But SHIELD's never going to find her on Avalon.
SHIELD's not what I'm worried about. Magneto doesn't need another bendy-toy. We're getting her well out of harm's way before she can get caught in the crossfire of whatever he's planning to start. Out of the country, off the continent, and under the radar.
So . . . where? She checked Velocity's heading. West . . . back to Japan?
Back to Japan, Logan affirmed.
To the monastery, where you took Rogue?
She felt him chuckle, though his expression didn't change. There's a plan. No . . . the monks are peaceful people, which is all well and good in a perfect world, but if SHIELD ever finds her they're not going to be able to do jack to stop them taking her. She needs the protection of somebody who can stand up to Nick Fury.
And let me guess . . . you know a guy.
I know a lot of people.
"You're talking," Laura accused them, her voice hostile and suspicious.
Jean swung around, embarrassed. "I'm sorry . . . I forgot my manners.

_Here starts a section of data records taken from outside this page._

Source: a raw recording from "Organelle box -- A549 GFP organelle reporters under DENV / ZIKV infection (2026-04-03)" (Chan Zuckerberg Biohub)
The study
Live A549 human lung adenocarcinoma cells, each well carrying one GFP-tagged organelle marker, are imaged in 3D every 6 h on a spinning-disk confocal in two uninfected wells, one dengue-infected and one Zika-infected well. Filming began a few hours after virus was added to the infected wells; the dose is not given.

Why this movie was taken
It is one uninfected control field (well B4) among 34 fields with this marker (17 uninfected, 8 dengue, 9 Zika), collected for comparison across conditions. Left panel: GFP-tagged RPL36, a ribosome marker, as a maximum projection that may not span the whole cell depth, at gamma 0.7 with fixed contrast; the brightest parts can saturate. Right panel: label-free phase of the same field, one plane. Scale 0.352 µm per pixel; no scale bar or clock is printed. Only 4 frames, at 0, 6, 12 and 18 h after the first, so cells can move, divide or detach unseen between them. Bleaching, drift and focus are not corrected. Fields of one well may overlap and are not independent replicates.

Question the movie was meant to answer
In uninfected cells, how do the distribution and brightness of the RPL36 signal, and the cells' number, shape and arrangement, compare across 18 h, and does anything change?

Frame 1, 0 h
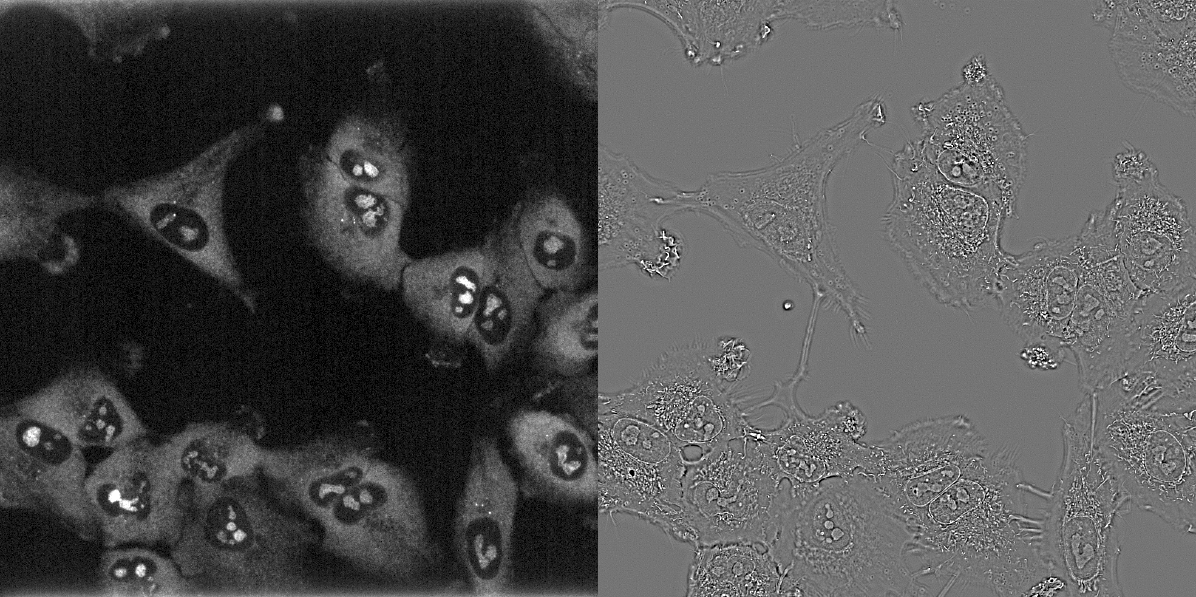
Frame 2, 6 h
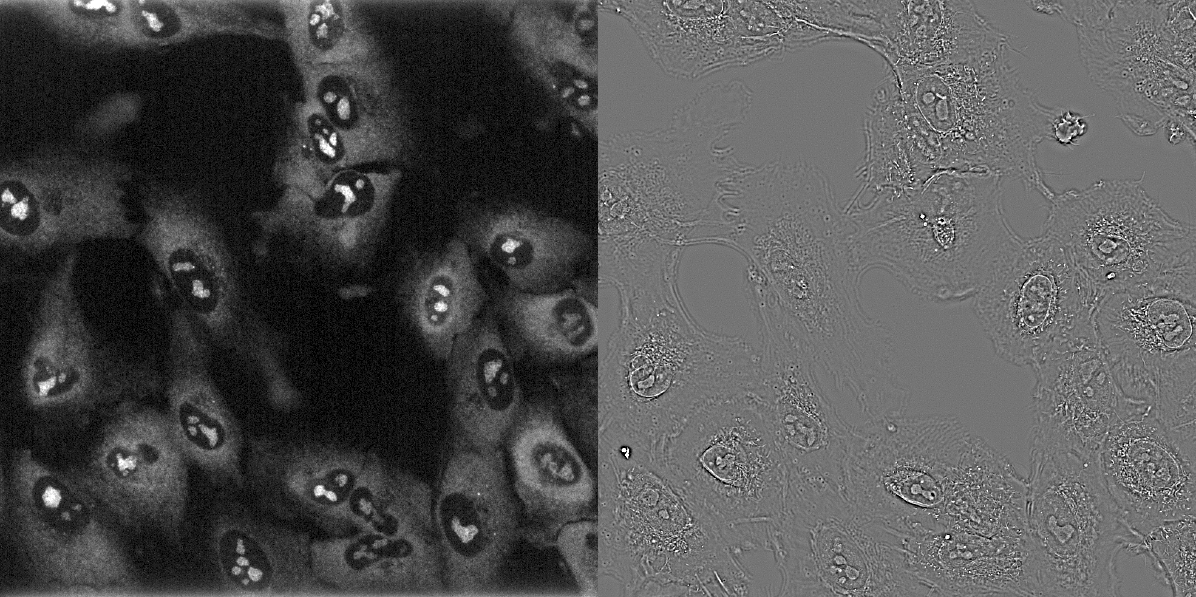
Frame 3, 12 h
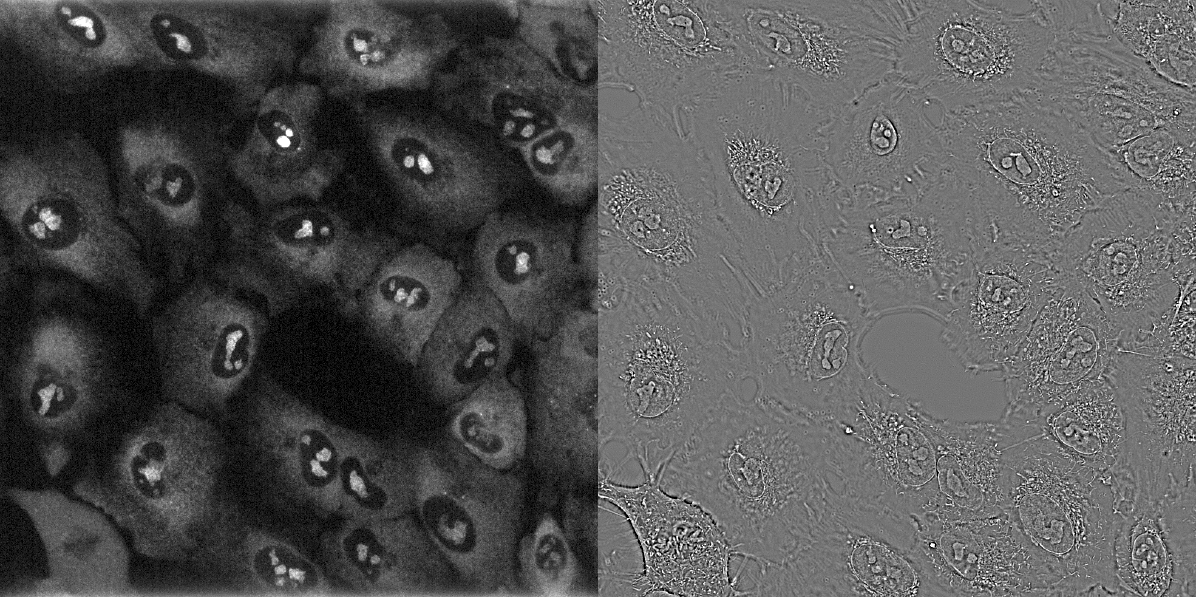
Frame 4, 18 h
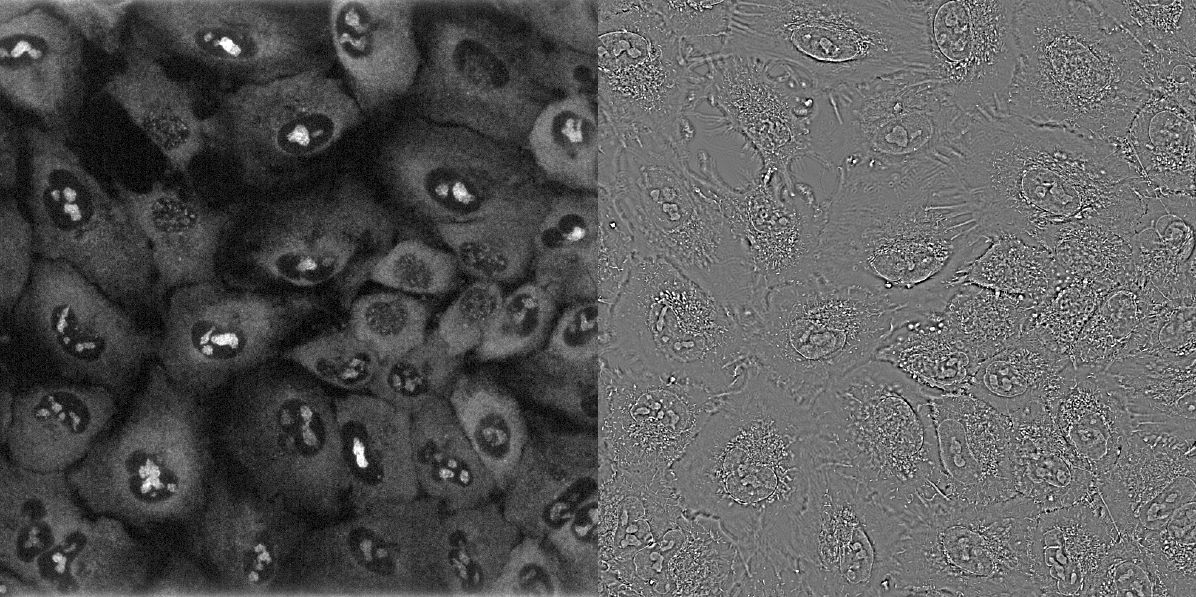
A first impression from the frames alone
RPL36 sits in many fine nuclear spots instead of large nucleoli, probably in early-G1 daughters. Seen: these nuclei lack the usual few bright nucleoli. They hold many fine RPL36 spots in a nucleoplasm that contrasts less with the cytoplasm than in ordinary interphase neighbours. Known: processing factors and pre-rRNA gather in prenucleolar bodies at mitotic exit, and these later merge into nucleoli. Inference: RPL36 marks that stage here. If so, a large-subunit protein enters the nucleus and joins the bodies before nucleoli are competent, so either unassembled RPL36 or inherited pre-60S particles could be present. Nucleolar stress could also scatter nucleoli, but paired occurrence and small cell size favour mitotic exit. This matters for the infected fields, where the same pattern could be misread as a viral effect.

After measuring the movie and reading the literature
Newly divided cells show speckled ribosome-protein nuclei
Six nuclei in one frame hold a ribosomal protein in many faint specks instead of a few large nucleoli, most likely because these cells have recently divided and are still rebuilding their nucleoli.

What cannot be tested comes first. There is no DNA, cell-cycle or prenucleolar-body marker, frames are 6 h apart, and the six cells are in the last frame. Division was never filmed, and body identity is inferred.

Most nuclei here carry a few large nucleoli bright with RPL36-GFP. At 18 h in this uninfected field, six nuclei instead hold many faint specks. Against twelve ordinary nuclei, their largest RPL36 body is smaller (19.5 vs 67.9 µm²), their peak lower (1.43 vs 3.99 times cytoplasm) and their area smaller (140 vs 190 µm²). The specks exceed noise as a group (p=2e-5), but one cytoplasm tile exceeds five of the six nuclei. Lower nucleus-cytoplasm contrast is only a trend (p=0.10).

The six are clustered: each has another as its nearest neighbour (p=0.0002). Yet likeness in brightness, peak or area does not favour those pairs (ranks 4, 5 and 7 of 15), so S5 and S6 may not be sisters.

Stronger evidence for division comes from time. At 4 of 4 sites where an isolated speckled pair has a preceding frame, a single cell with ordinary nucleoli stood there 6 h earlier (main S1/S2; three in other movies). For S3-S6 mothers cannot be assigned. None of nine fine-speckled nuclei remained speckled at its place 6 h later, nor did any of six coarser ones, in which the peak rose in all six and body count fell in five. Matching is by position and is unsure for several. Other cells supply a metaphase plate that excludes RPL36, a still-joined pair and intermediate stages.

Fine-speckled nuclei occur in 4 of 5 other movies, including uninfected, dengue and Zika wells, so this is not a viral sign. Maximum projection could miss a nucleolus or overlay cytoplasm and so lower contrast, but phase also lacks nucleoli in S3-S6. Stress is less likely given one-to-two replacement and clearance.

Best reading: recently divided cells rebuilding nucleoli (about 92%). Prenucleolar bodies are the likely identity (about 70%); many small nucleoli are the main alternative. The nearest paper opened, PMC3347620, already describes such bodies in daughter nuclei with pre-rRNA and 28S rRNA; PMC13571814 uses NPM1 speckles in telophase as a routine score. Only the marker is left as new. Sirri 2016 on inherited pre-ribosomal particles could not be opened. Whether RPL36 arrives as inherited pre-60S particles or as new protein is untested. The practical use is a control: speckled nuclei in infected fields should be checked for recent division before being called a viral effect.

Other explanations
1. Nucleolar stress or dispersal (about 3%). For: it can scatter nucleoli, and no stress marker exists here. Against: one-cell-to-two at 4 of 4 testable sites, 0 of 15 persisting at the site after 6 h.
2. Projection or depth (about 3%). The maximum projection may miss a nucleolus or add cytoplasm above and below the nucleus, which would make a dim, grainy nucleus. Against: phase lacks nucleoli in S3-S6, S5 and S2 have distinct dots, and sharp neighbours lie beside them. It may well cause part of the low contrast.
3. Camera noise made grainier by gamma and reduction (about 1%). Group excess argues against it; per nucleus it is weak. No frames are averaged, and a repeated or spliced frame is not seen.
4. G2/prophase nucleolar break-up (about 1%). Against: small nuclei and one-to-two replacement.
5. Virus: not needed, as the pattern occurs in uninfected wells.
6. Within mitotic exit: many small nucleoli on separate organiser regions rather than prenucleolar bodies (about 25%). Likely for coarser nuclei; not resolved.

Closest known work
Nearest opened: PMC3347620 (passages read), pre-rRNA FISH in mitotic mouse 3T3 cells. It describes prenucleolar bodies up to 1 µm formed in daughter nuclei, and says those of HeLa and other cells may contain 32S pre-rRNA and 28S rRNA. Same: stage and look. Differs: fixed cells, RNA not ribosomal protein. What is left as new: only the marker, RPL36-GFP in live A549.
Others:
- PMC13571814 (passages read): NPM1 speckles in HeLa telophase used as a routine score of nucleolar reformation; other protein.
- PMC4032110 (passages read): Ki-67 and the chromosome periphery; cites Savino 2001 on prenucleolar bodies; no RPL36 in the passages.
- PMC7397901 (passages read): 65 nucleolar proteins move to the mitotic chromosome periphery, 85 do not; RPL36 not in passages read, dataset tables not available.
- PMC9151767 (passages read): pre-rRNA on mitotic chromosomes, RPL3 in the soluble fraction. Its reference list gives Carron 2012 and Sirri 2016 ('Sharing of mitotic pre-ribosomal particles between daughter cells'), not opened; by title Sirri 2016 is probably the true nearest precedent. Title search did not return it.
- PMC3841160 (opened): dyskerin in mitosis; nothing on these bodies in the passages returned.

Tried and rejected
- Sister likeness in main frame 4: negative, ranks 4, 5 and 7 of 15.
- Autocorrelation width: does not discriminate.
- Automatic nucleus count: 1099 clusters in 24 frames, an overcount by eye; no prevalence or duration claimed.
- Nucleoplasm contrast: p=0.10.
- Body counts in the finest nuclei depend on threshold and were not used as evidence.
- A dim nucleus at upper right of main frame 4 (near 481,72) lacks bright nucleoli and clear specks; left unclassified, outside the six.

We were just talking about where we're going next."
"How's your Japanese?" Logan asked her.
"I don't speak Japanese."
He hmphed, amused.
"Only Spanish, Arabic, Korean, Mandarin, and Farsi."
Logan turned around and half stared, half glared at her. Jean knew, from years of living in the same household, that he was comfortable in French, German, Japanese and Russian—the languages of world wars and cold wars, a generation or more ago. Laura had been bred and trained for another age, and in it, her skills trumped his.
"Well, you might want to start, because we're headed for Tokyo." He turned back to the flight controls, annoyed at being shown up. Jean couldn't help smiling at his displeasure—it wasn't often he was beaten at anything, and she had a feeling it might be good for him. Laura caught the smile and watched it, her head cocked sideways in mingled suspicion and curiosity.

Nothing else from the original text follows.